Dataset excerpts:
################
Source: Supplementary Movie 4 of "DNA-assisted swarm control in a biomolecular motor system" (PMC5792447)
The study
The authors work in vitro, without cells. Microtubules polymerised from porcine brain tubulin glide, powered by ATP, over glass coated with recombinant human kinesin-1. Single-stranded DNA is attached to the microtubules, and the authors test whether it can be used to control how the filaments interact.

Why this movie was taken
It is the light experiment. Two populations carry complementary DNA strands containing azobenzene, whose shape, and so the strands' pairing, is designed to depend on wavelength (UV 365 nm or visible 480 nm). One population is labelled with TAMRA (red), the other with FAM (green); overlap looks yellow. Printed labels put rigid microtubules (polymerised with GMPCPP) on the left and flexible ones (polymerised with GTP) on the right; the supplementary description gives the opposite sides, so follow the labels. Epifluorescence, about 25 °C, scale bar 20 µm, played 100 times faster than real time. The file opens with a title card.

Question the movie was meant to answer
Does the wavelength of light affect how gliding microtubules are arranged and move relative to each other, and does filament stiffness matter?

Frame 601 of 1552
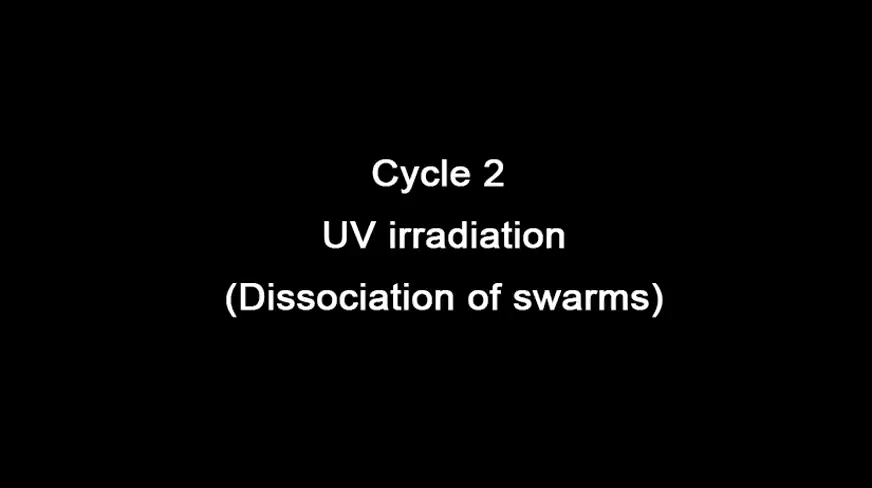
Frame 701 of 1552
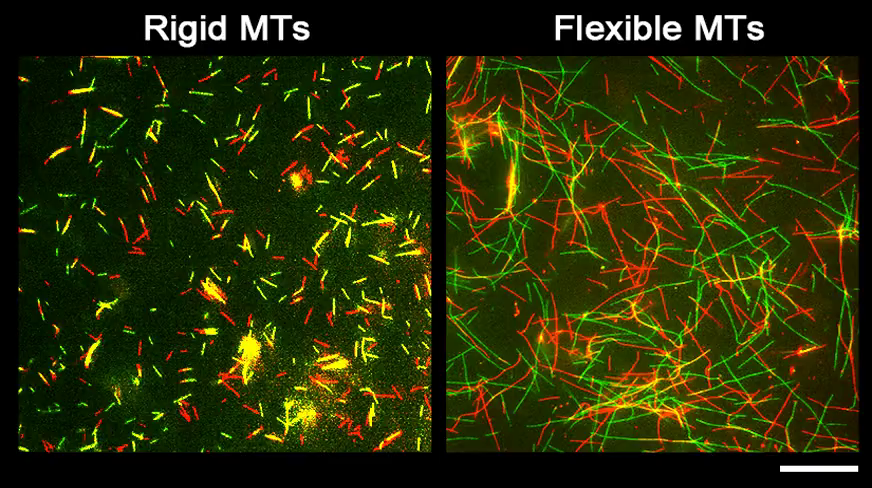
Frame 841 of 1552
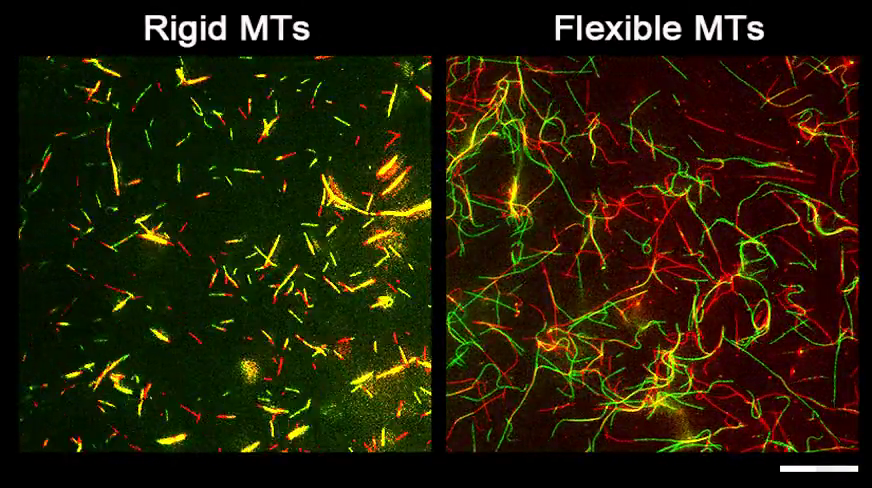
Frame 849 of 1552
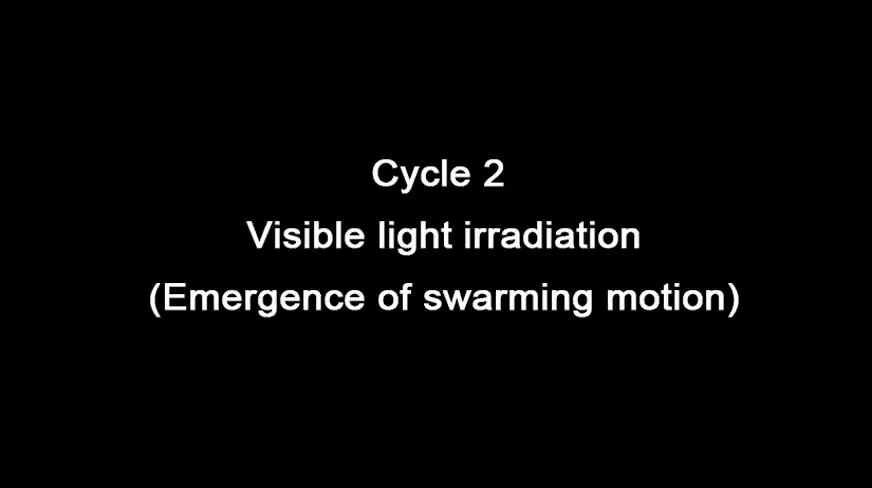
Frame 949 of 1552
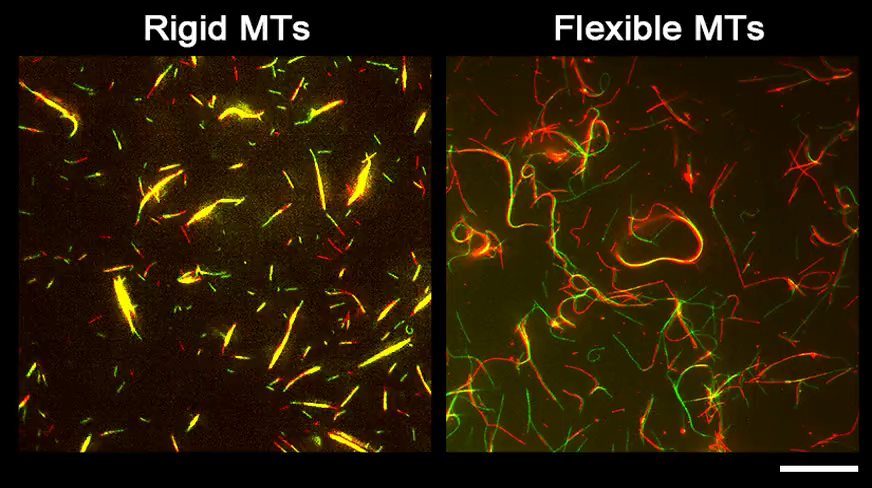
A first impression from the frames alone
Flexible filaments go from straight to strongly curved within one segment. Seen: filaments begin mostly straight and become arcs, tangles and small loops by 841, while one dense bundle stays nearly fixed. Inference: progressive pinning and buckling could do this, but so could a change in the filaments themselves, such as photodamage or softening of the lattice by moving motors. Known: kinesin activity and illumination can both damage microtubules. If curvature is acquired during imaging, loop formation partly reflects filament history and not only initial stiffness or DNA pairing.

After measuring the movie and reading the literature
Crowded gliding microtubules bend; three isolated ones stayed straight
In one clip labelled UV, crowded flexible microtubules went from nearly straight to bent and looped, while the only three isolated ones that could be followed stayed straight under the same light, which fits motors pushing filaments caught on neighbours better than a general softening, although neither cause was tested.

What cannot be settled comes first: no clip changes light dose, DNA or motors alone, so the cause of the bending is inferred, and only three isolated filaments could be followed.

The bending is real. In the flexible panel after the cycle 2 UV card, about 15 images of one field show filaments going from nearly straight to arcs and loops. Mean curvature doubles, 0.061 to 0.123 per um (ratio 2.02, 1.66-2.47); dimming and noising the first image does not imitate it. It happens strongly in 1 of 3 UV clips: cycle 1 gains 1.29, cycle 3 none (1.02).

The reader asked whether the filaments soften or are only held and pushed, and named a refutation: curvature rising only in filaments at contacts. For pieces 9-30 um long, touching ones go 0.059, 0.092, 0.140 and free ones 0.047, 0.053, 0.045. The three tracked free filaments, all red, glide 9-12 um and stay below 0.045 (3 of 3), although two rise slightly. Curvature is greatest near crossings, and three hand-picked examples show one end held while the rest folds into a hook or S.

Several measurements go the other way. Curvature more than 4 um from a crossing also nearly doubles. Free pieces 6-9 um long end higher than they began. Free pieces in the visible clips can be strongly curved. Cycle 2 visible starts at 0.149, so bends or damage could carry over; cycle 3 UV, though, starts at 0.074. Free flexible filaments in Movie 2 are steady in time but not straighter. Softening is therefore less likely, not excluded.

Why are filaments held? The network barely moves (correlation 0.92 against 0.61 in Movie 2). Red-green overlap rises 0.15 to 0.28 over a flat null of 0.06, also in the rigid UV clips, while linker-free controls stay low. Green viewing light, 460-500 nm at full transmittance, includes the 480 nm pairing wavelength. Re-pairing by the viewing light is thus plausible but untested; crowding could raise overlap too, and in cycle 3 overlap rises without curvature.

The paper shows stills and association ratios in Fig. 5 and does not describe this bending. Buckling of pinned gliding microtubules is already known (PMC9719553), and PMC13159159 finds no progressive curvature rise during buckling. What is left is a caution: in this clip loops partly reflect contact history, and a clip marked UV may not stay in the off state.

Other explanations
(1) Photodamage or softening of the filaments as main cause (about 12%). For: some free pieces in visible clips are curved; cycle 2 visible starts at 0.149, above cycle 1 visible (0.087) and near the end of cycle 2 UV (0.123), which would fit retained damage or retained bends; curvature rises far from crossings too. Against: 3 of 3 tracked free filaments; cycle 3 UV starts at 0.074 and does not rise. Fields and light doses differ and are not documented; damage confined to bent filaments is not excluded. (2) Stalled or photodamaged motors acting as surface pins (about 35% as a contributor, compatible with the main reading). For: the slow network; the 3 free filaments move only about 0.02 um/s if 30 fps and 100x hold (frame rate assumed). Against: those 3 keep gliding on the same surface. (3) Crowding without DNA pairing as the main holder (about 40%). Same-colour-only contacts were too few to decide (0-1 late, long pieces); low-overlap pieces also rise, 0.056 to about 0.08-0.12. (4) Splice, focus, bleaching or display artefact (<3%): continuous images and degrade control.

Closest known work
Nearest: PMC9719553 (opened, passages): gliding microtubules pinned at the tip buckle and build up high curvature, smooth gliders do not; 111 of 116 breaks occurred while pinned; sees no degradation by motors. Same kind of bending; left as new here is only the setting, a dense two-colour DNA-bearing network in a clip labelled UV, plus the untested re-pairing idea. PMC13159159 (opened, passages): kinesin-driven buckling with no progressive rise in mean curvature, so no sign of lasting softening; filaments held by design. PMC4657045 (opened, passages): buckling on kinesin under external compression. PMC6079095 (opened, passages): stiffness and length set DNA-swarm mode; no bending time course seen. PMC7476543 (opened, passages): review repeating the light control; no buckling or viewing-light comment seen. PMC8866476 (opened, passages): path versus filament persistence length. Abstract only: PMC12056559 (simulated pinned filaments), PMC7611741 (motors remove tubulin from the lattice).

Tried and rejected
Bleaching/threshold artefact: degrade control did not reproduce the rise. First free/contact split: few, mostly short free pieces (6-12 per image, means 0.029-0.082, no trend), replaced by length-matched pieces and tracks. Same-colour-only contacts: too few. Other-colour overlap as predictor: both classes rise, so pairing and steric contact are not separated. Light dose as predictor: not testable, doses and fields undocumented. Needed but impossible here: the same field without viewing at 460-500 nm, without p-DNA, with scavenger or dose changes, and raw data with many isolated filaments. Gliding speed depends on an assumed 30 fps.
################
Having output the line that contains "It is the light", stop. Every line before it, back to the first line of the data, must be reproduced exactly.

Exercise output:
Source: Supplementary Movie 4 of "DNA-assisted swarm control in a biomolecular motor system" (PMC5792447)
The study
The authors work in vitro, without cells. Microtubules polymerised from porcine brain tubulin glide, powered by ATP, over glass coated with recombinant human kinesin-1. Single-stranded DNA is attached to the microtubules, and the authors test whether it can be used to control how the filaments interact.

Why this movie was taken
It is the light experiment. Two populations carry complementary DNA strands containing azobenzene, whose shape, and so the strands' pairing, is designed to depend on wavelength (UV 365 nm or visible 480 nm). One population is labelled with TAMRA (red), the other with FAM (green); overlap looks yellow. Printed labels put rigid microtubules (polymerised with GMPCPP) on the left and flexible ones (polymerised with GTP) on the right; the supplementary description gives the opposite sides, so follow the labels. Epifluorescence, about 25 °C, scale bar 20 µm, played 100 times faster than real time. The file opens with a title card.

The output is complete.